### Task
What lines in the entries hold the string "marker"? List them.

### Dataset
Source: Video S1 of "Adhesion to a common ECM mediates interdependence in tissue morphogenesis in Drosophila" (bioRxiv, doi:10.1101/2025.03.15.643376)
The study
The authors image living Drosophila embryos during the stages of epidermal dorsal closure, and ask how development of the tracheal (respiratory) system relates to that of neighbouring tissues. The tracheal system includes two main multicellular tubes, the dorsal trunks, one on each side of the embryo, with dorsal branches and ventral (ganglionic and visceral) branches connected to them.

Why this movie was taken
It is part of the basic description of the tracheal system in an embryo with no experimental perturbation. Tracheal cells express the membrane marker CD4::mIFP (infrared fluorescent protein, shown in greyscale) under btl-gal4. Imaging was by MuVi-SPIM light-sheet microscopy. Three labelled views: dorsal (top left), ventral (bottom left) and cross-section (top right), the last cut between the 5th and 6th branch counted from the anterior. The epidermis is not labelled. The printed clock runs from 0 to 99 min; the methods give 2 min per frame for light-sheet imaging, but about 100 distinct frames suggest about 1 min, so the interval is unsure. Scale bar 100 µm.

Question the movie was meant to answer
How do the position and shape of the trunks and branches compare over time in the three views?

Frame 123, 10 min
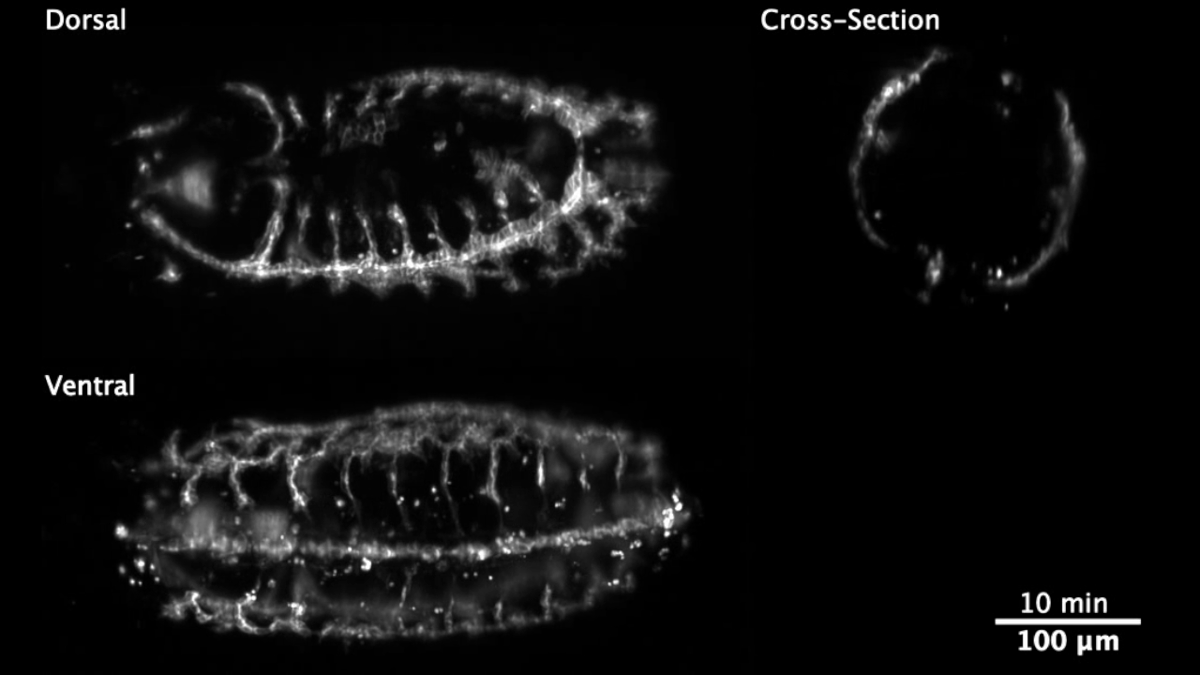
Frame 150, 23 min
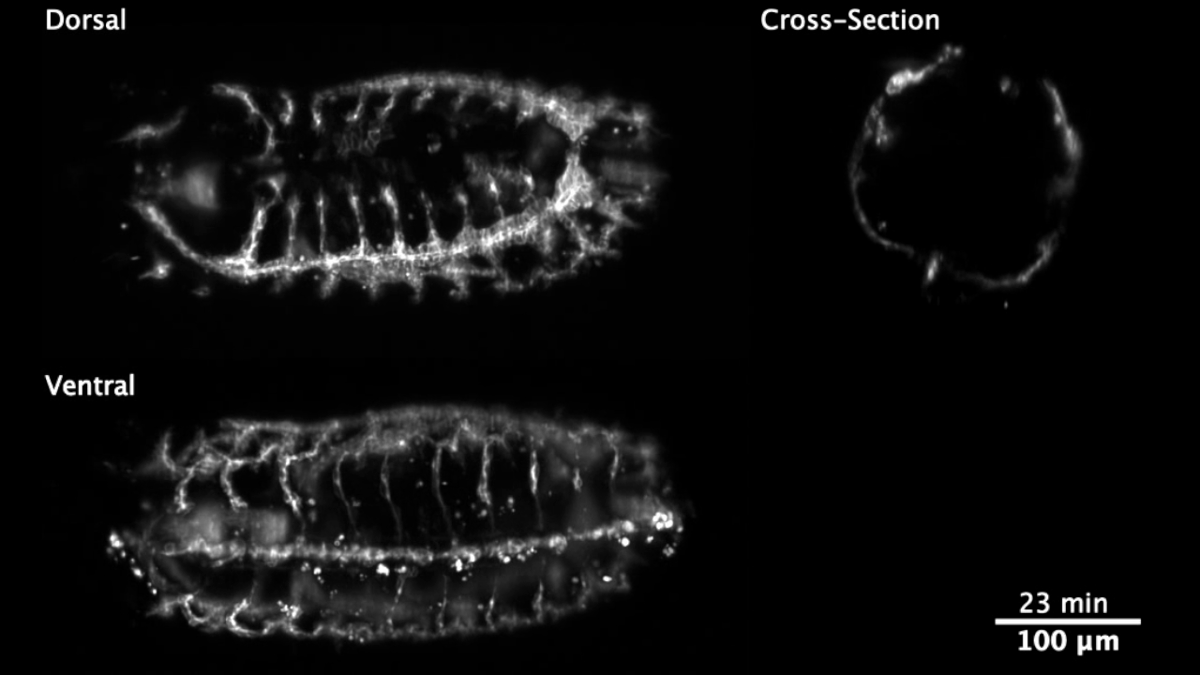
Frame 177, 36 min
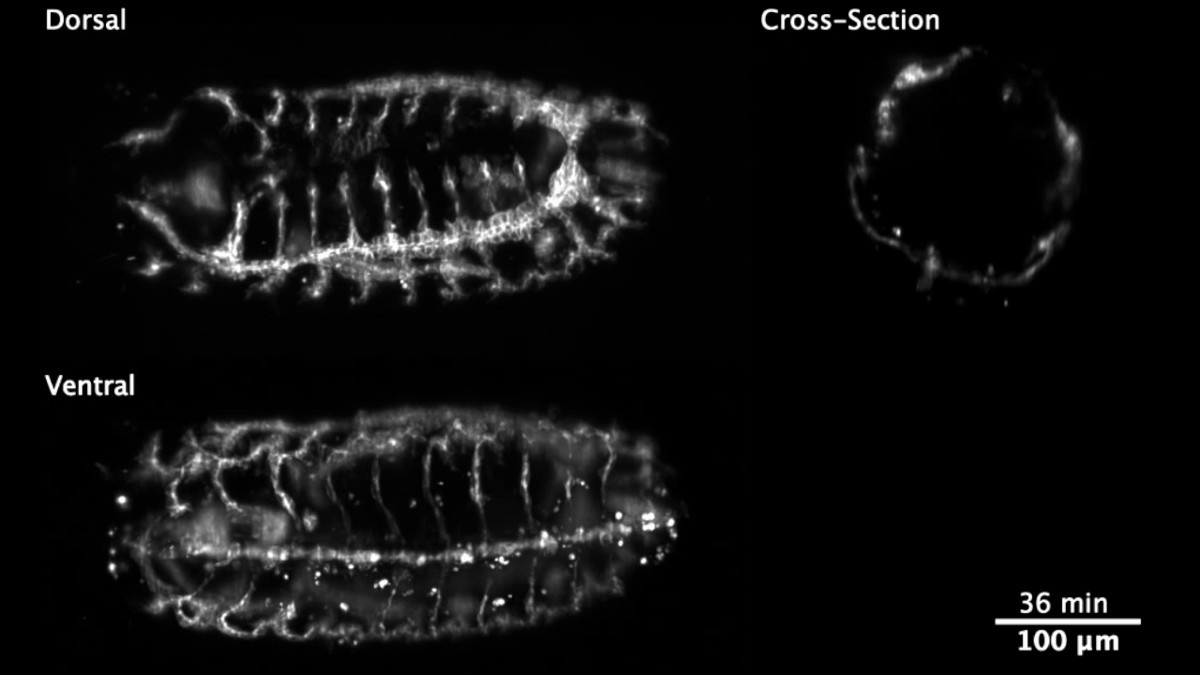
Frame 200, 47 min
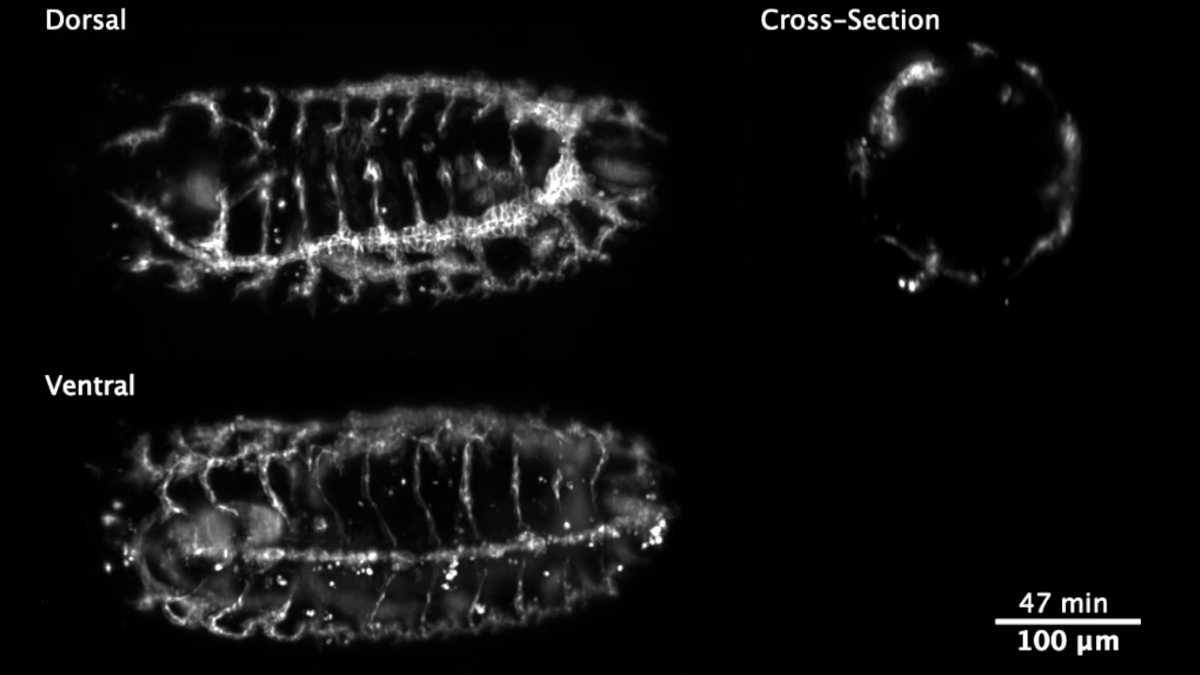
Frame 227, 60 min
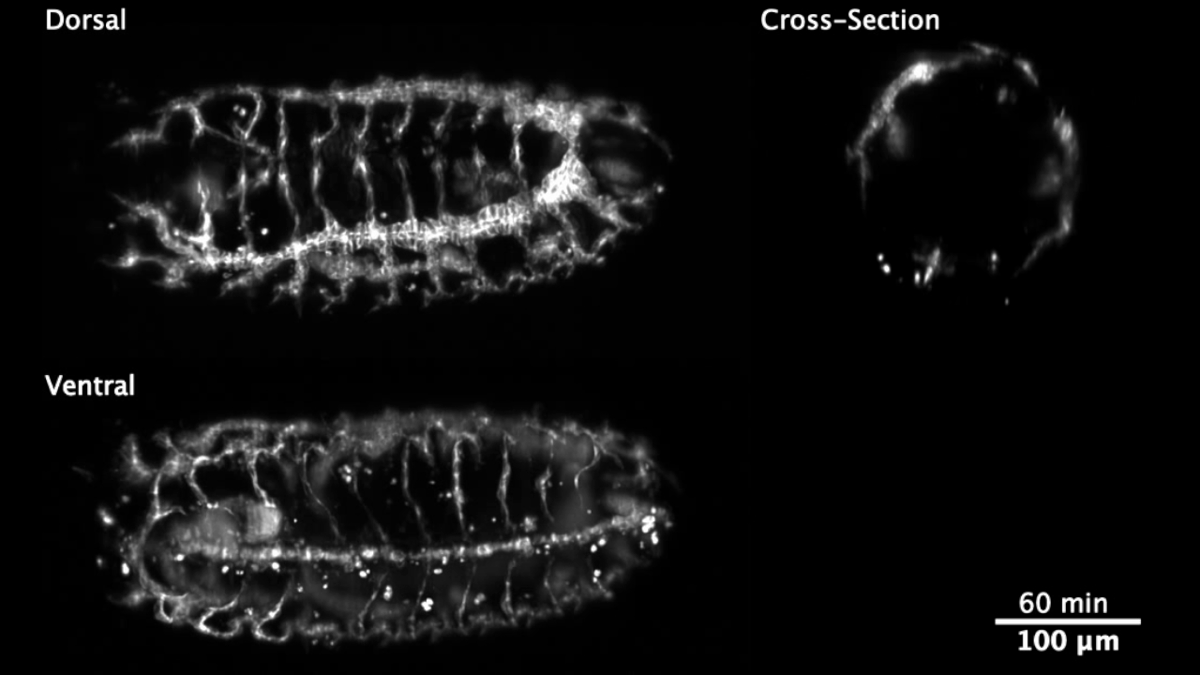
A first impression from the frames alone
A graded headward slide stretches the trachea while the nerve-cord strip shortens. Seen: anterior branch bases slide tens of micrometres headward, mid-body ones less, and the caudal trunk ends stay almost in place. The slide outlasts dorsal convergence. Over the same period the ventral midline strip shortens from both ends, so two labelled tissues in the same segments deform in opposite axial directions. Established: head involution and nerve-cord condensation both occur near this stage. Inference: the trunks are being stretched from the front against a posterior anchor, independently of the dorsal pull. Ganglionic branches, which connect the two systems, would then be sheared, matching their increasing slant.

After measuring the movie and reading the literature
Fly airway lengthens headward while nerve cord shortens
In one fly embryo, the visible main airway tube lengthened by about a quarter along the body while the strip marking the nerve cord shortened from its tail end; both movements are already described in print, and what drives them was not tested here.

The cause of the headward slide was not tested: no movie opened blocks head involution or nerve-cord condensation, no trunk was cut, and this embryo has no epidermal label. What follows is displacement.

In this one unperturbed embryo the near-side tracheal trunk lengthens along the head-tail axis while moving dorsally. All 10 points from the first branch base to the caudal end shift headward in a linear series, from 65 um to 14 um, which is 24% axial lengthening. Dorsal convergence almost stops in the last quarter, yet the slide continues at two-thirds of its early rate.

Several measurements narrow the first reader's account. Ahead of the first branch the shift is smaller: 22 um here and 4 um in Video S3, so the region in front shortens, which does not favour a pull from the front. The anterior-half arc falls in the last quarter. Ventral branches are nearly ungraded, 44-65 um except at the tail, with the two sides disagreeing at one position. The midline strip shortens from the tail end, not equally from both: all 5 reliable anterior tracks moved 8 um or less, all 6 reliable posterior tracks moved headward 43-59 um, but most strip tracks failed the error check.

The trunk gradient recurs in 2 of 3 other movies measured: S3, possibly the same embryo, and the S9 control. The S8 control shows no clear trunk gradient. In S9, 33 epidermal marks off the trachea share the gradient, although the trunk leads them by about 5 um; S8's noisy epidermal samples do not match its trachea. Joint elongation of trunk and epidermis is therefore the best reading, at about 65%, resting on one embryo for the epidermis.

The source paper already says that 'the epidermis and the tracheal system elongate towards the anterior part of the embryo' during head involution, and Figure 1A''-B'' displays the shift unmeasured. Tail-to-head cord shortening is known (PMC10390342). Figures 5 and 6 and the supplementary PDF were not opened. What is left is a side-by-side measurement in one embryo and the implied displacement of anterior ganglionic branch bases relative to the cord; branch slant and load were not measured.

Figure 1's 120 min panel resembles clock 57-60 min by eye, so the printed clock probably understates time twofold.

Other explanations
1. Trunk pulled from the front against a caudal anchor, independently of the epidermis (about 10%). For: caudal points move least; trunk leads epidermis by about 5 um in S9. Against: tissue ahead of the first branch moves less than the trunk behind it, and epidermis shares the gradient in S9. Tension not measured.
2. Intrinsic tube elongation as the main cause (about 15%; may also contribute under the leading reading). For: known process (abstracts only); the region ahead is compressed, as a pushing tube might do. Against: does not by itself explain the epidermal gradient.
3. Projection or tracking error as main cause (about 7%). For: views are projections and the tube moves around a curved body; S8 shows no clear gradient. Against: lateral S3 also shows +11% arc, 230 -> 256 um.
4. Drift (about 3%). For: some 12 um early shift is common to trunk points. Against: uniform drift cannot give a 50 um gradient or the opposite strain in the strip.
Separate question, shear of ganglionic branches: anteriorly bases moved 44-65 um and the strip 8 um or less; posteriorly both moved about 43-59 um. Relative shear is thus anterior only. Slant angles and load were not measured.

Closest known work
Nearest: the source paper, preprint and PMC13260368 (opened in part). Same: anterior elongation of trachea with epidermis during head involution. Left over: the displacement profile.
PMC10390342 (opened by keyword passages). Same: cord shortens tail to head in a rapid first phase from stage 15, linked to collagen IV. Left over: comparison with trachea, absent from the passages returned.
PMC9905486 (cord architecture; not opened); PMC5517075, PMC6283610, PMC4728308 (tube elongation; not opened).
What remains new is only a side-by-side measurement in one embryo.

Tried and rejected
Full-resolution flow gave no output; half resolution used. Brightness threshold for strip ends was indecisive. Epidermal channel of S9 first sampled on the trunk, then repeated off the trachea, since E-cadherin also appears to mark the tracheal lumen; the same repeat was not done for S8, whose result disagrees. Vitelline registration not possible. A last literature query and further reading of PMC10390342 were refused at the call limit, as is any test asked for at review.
==
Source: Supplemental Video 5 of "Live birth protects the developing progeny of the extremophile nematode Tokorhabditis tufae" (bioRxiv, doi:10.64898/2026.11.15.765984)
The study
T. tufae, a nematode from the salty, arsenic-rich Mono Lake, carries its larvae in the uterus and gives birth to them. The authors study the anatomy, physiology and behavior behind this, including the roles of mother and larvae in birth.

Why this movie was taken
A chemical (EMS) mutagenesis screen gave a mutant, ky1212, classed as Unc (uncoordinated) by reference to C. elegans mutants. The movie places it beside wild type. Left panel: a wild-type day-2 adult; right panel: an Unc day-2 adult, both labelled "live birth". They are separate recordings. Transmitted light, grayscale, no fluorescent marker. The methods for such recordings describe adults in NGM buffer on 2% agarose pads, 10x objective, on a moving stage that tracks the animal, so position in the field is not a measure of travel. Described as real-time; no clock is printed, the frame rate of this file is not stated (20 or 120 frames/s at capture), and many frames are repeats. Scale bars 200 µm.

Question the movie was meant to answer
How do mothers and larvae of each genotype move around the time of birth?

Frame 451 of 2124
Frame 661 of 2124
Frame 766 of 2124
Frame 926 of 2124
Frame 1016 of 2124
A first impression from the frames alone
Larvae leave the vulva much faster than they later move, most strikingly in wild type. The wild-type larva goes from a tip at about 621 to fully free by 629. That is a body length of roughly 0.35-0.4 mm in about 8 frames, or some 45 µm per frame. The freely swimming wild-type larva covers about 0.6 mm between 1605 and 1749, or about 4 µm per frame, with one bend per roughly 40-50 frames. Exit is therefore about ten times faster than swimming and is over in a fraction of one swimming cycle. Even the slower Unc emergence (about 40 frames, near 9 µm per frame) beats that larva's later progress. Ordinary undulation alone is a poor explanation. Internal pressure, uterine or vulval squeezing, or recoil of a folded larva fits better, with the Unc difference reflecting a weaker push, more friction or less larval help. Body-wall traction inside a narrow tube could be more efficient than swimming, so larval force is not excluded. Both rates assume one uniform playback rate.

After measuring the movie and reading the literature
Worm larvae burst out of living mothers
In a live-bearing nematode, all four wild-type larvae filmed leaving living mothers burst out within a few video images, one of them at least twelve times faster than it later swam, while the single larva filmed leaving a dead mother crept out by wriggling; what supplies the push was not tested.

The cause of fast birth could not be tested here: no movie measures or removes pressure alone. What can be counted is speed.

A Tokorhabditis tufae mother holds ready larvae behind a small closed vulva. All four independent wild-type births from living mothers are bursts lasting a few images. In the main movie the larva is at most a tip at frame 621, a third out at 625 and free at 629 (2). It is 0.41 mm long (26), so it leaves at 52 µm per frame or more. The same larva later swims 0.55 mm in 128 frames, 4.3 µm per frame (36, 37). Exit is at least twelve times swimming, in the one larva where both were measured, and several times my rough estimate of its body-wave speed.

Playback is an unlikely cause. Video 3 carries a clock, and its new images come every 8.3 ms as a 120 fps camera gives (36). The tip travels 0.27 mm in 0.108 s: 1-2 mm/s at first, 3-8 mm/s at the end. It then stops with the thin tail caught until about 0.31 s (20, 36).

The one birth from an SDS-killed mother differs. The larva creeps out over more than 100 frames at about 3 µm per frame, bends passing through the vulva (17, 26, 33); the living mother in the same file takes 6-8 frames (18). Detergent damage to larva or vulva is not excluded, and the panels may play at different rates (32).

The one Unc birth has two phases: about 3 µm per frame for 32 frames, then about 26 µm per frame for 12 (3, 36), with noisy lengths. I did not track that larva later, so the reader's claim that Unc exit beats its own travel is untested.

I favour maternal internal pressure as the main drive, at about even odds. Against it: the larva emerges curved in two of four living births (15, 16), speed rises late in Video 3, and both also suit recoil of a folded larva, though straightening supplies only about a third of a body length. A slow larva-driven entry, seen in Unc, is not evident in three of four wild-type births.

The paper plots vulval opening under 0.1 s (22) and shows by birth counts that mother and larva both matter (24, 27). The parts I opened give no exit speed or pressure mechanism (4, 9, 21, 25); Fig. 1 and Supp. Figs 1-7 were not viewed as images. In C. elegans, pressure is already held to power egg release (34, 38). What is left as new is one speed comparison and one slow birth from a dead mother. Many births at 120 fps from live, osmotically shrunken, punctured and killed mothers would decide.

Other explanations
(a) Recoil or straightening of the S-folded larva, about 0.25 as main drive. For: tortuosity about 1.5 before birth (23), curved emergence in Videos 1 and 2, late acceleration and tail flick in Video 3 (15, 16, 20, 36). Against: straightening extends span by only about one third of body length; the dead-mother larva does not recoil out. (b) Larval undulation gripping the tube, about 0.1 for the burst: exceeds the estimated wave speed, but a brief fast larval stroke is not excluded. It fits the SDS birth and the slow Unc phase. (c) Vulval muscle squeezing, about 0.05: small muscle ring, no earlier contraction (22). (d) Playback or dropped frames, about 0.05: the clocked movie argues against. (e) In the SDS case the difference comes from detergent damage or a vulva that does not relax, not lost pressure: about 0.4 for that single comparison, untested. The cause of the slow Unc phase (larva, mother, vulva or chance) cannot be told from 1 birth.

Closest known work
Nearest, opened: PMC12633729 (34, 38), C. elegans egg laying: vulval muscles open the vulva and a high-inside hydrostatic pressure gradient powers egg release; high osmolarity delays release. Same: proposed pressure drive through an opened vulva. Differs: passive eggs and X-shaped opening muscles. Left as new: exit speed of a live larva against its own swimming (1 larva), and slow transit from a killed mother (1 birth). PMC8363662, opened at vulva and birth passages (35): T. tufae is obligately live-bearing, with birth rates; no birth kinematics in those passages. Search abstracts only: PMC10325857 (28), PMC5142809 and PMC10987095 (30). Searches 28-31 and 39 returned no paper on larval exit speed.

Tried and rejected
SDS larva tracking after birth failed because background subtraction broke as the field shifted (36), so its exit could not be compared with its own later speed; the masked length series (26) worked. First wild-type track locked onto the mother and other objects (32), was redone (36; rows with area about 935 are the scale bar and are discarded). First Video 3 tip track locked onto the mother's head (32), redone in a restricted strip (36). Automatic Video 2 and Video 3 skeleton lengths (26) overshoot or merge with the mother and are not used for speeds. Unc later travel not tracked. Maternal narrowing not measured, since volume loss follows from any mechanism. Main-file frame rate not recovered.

### Finished task
It is part of the basic description of the tracheal system in an embryo with no experimental perturbation. Tracheal cells express the membrane marker CD4::mIFP (infrared fluorescent protein, shown in greyscale) under btl-gal4. Imaging was by MuVi-SPIM light-sheet microscopy. Three labelled views: dorsal (top left), ventral (bottom left) and cross-section (top right), the last cut between the 5th and 6th branch counted from the anterior. The epidermis is not labelled. The printed clock runs from 0 to 99 min; the methods give 2 min per frame for light-sheet imaging, but about 100 distinct frames suggest about 1 min, so the interval is unsure. Scale bar 100 µm.
A chemical (EMS) mutagenesis screen gave a mutant, ky1212, classed as Unc (uncoordinated) by reference to C. elegans mutants. The movie places it beside wild type. Left panel: a wild-type day-2 adult; right panel: an Unc day-2 adult, both labelled "live birth". They are separate recordings. Transmitted light, grayscale, no fluorescent marker. The methods for such recordings describe adults in NGM buffer on 2% agarose pads, 10x objective, on a moving stage that tracks the animal, so position in the field is not a measure of travel. Described as real-time; no clock is printed, the frame rate of this file is not stated (20 or 120 frames/s at capture), and many frames are repeats. Scale bars 200 µm.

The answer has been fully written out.